TITAN: A Trajectory-Informed Technique for Adaptive Parameter Freezing in Large-Scale VQE

Abstract: Variational quantum Eigensolver (VQE) is a leading candidate for harnessing quantum computers to advance quantum chemistry and materials simulations, yet its training efficiency deteriorates rapidly for large Hamiltonians. Two issues underlie this bottleneck: (i) the no-cloning theorem imposes a linear growth in circuit evaluations with the number of parameters per gradient step; and (ii) deeper circuits encounter barren plateaus (BPs), leading to exponentially increasing measurement overheads. To address these challenges, here we propose a deep learning framework, dubbed TITAN, which identifies and freezes inactive parameters of a given ansätze at initialization for a specific class of Hamiltonians, reducing the optimization overhead without sacrificing accuracy. The motivation of TITAN starts with our empirical findings that a subset of parameters consistently has negligible influence on training dynamics. Its design combines a theoretically grounded data construction strategy, ensuring each training example is informative and BP-resilient, with an adaptive neural architecture that generalizes across ansätze of varying sizes.

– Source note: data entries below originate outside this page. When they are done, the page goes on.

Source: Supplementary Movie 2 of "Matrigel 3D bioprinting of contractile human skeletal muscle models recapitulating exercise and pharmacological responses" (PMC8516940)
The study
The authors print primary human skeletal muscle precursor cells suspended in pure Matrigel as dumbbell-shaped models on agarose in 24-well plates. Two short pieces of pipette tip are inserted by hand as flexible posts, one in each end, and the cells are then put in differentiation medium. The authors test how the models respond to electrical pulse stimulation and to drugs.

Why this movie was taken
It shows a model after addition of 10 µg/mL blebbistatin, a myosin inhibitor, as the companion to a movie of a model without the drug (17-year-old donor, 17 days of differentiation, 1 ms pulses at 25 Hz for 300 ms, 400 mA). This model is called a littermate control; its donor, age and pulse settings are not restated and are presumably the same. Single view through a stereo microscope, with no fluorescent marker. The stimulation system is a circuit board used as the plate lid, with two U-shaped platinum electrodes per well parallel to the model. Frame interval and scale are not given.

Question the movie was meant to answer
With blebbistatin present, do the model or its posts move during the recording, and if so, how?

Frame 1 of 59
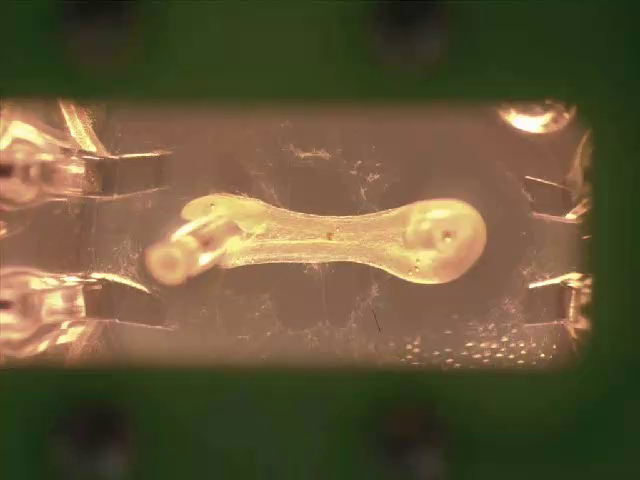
This model is a small engineered human muscle: precursor cells printed in Matrigel, which in differentiation medium normally fuse into multinucleated myotubes and, as they mature, assemble sarcomeres. Fine lengthwise streaks run through the narrow waist between the two bulbous ends, consistent with myotubes or matrix aligned along the axis joining the posts, though without a marker the two cannot be told apart. The waist probably reflects both the printed dumbbell shape and cells compacting the gel between anchors.

Each pulse should depolarise the myotube membrane, release calcium from the sarcoplasmic reticulum and free actin for myosin. At 25 Hz, successive twitches should sum over 300 ms. In the companion movie without drug the posts do draw together, by about 4% of their spacing, as the waist thickens. Blebbistatin holds myosin in a weakly actin-binding state and should largely spare the calcium signal, so the test is whether motion needs myosin force.

Although captioned as a littermate, this appears to be the same construct as in the companion movie: the mid-waist particle, the streaks and the strands around it match. It still holds both posts, but less of the leaning one: a free-ended lobe now lies beside that post, where without drug tissue covered more of its flanks. Lost tissue tension, earlier contractions or handling could each explain that change. The post leaned the same way without drug, so its lean is not a drug effect.

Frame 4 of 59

Across benchmark transverse-field Ising models, Heisenberg models, and multiple molecule systems up to 30 qubits, TITAN achieves up to 3× faster convergence and 40–60% fewer circuit evaluations than state-of-the-art baselines, while matching or surpassing their estimation accuracy. By proactively trimming parameter space, TITAN lowers hardware demands and offers a scalable path toward utilizing VQE to advance practical quantum chemistry and materials science.

Recommended citation: Y. Peng, X. Li, S. Chen, K. Zhang, and Z. Liang, Y. Wang, and Y. Du. Waiting for proceedings.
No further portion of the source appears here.